Имѣть уродливое ухо или уродливый нос – особенно нос, конечно очень непріятно, особенно если этот недостаток принимает слишком смѣшную форму. Нѣт ничего красиваго в том, чтоб имѣть на лицѣ какой-нибудь нарост или пятно; очень часто это бывает одинаково непріятно как для самого человѣка, так и для тѣх, кто на него смотрит. Однако мы всегда думали, что имѣть такого рода уродство и без того достаточно горестно, чтобы еще вдобавок на человѣка смотрѣли как на преступника. Но так как таково именно мнѣніе Ломброзо, то нам остается только довести его до крайних послѣдствій и потребовать, чтобы акушерок и врачей обязали убивать всѣх новорожденных, являющихся на свѣт с уродливым носом или ухом. Всякое пятно на кожѣ составляет вѣрный признак нравственной испорченности. Возьмите, напримѣр, меня: у меня, помнится, есть гдѣ-то на тѣлѣ такія пятна, а к тому же я – анархист, что уже само по себѣ считается нѣкоторыми признаком преступности; все это отлично подходит одно к другому и ясно говорит за то, что я должен стать преступником.

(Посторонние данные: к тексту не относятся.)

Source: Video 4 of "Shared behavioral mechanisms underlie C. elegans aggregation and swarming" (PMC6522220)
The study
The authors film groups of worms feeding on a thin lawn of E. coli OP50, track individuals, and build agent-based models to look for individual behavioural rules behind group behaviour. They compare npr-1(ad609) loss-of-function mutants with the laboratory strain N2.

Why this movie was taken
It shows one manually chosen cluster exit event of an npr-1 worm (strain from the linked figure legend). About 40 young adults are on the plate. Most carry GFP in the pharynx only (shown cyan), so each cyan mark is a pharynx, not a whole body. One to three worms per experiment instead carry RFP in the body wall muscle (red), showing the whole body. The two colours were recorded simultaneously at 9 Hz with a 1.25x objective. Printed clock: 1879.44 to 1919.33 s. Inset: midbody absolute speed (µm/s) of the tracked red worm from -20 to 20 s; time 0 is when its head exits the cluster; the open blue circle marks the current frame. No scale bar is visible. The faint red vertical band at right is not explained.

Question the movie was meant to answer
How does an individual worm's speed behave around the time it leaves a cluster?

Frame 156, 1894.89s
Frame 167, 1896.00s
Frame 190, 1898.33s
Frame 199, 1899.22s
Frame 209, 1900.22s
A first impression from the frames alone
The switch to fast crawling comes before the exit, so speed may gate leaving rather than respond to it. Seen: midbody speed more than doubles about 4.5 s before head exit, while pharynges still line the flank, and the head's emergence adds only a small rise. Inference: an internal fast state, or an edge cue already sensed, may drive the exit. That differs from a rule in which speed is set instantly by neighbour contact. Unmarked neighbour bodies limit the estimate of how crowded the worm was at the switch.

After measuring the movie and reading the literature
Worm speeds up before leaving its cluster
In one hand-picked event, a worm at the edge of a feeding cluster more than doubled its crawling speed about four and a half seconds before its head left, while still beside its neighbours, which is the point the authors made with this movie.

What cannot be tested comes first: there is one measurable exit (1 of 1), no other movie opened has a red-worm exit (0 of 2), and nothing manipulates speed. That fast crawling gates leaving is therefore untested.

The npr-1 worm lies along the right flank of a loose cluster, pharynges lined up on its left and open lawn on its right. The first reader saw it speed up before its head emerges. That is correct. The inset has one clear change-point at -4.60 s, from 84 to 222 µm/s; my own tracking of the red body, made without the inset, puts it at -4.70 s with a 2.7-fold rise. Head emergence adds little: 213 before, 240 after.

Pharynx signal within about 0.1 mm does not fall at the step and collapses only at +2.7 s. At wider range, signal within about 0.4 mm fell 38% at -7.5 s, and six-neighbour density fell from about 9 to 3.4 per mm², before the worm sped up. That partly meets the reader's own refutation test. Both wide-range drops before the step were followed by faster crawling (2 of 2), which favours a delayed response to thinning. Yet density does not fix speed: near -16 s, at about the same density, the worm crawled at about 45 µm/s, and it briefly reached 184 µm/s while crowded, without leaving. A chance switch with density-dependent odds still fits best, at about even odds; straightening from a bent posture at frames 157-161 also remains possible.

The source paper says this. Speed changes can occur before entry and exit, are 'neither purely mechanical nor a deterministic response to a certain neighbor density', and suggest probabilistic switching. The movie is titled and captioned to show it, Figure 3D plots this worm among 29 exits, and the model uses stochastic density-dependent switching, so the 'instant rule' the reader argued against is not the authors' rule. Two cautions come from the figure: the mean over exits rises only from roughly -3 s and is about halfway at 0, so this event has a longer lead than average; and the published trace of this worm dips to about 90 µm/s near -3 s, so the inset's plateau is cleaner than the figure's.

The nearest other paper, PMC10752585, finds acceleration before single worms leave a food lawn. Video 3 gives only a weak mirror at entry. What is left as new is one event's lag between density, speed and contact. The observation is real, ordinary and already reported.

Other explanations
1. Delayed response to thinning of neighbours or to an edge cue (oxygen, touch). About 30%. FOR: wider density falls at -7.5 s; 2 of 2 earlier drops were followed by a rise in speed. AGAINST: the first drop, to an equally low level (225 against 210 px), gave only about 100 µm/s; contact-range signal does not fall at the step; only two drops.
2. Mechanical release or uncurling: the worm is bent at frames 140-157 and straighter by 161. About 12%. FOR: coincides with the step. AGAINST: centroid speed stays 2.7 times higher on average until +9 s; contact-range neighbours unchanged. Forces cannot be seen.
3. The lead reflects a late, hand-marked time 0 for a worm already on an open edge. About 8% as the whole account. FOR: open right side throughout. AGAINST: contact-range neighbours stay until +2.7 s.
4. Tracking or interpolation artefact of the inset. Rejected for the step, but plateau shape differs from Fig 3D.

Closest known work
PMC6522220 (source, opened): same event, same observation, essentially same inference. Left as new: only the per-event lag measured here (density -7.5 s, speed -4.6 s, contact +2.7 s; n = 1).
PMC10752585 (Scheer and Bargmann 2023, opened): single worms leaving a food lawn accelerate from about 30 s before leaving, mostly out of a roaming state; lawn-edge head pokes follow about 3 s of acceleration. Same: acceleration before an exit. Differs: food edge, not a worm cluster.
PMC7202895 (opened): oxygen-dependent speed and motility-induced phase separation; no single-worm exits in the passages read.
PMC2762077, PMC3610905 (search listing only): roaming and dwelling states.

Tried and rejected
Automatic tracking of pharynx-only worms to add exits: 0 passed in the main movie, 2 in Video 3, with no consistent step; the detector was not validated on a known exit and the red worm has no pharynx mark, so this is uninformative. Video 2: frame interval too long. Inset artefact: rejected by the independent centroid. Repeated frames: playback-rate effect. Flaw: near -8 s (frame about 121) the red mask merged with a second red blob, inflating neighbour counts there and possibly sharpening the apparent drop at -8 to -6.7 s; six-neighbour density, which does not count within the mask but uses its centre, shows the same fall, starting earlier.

А слѣдовательно, нужно предать меня смерти: теорія очевидно предсказывает мнѣ смерть на эшафотѣ. Правда, если бы приложить эту доктрину ко всѣм, кто под нее подходит, то, может быть, в живых осталось бы очень мало людей, но зато каким бы совершенным оказалось человѣчество и в нравственном и в физическом отношеніи! Никогда не нужно отступать перед логическими послѣдствіями какой-нибудь теоріи, когда она основывается на наблюденіи, как теорія Ломброзо!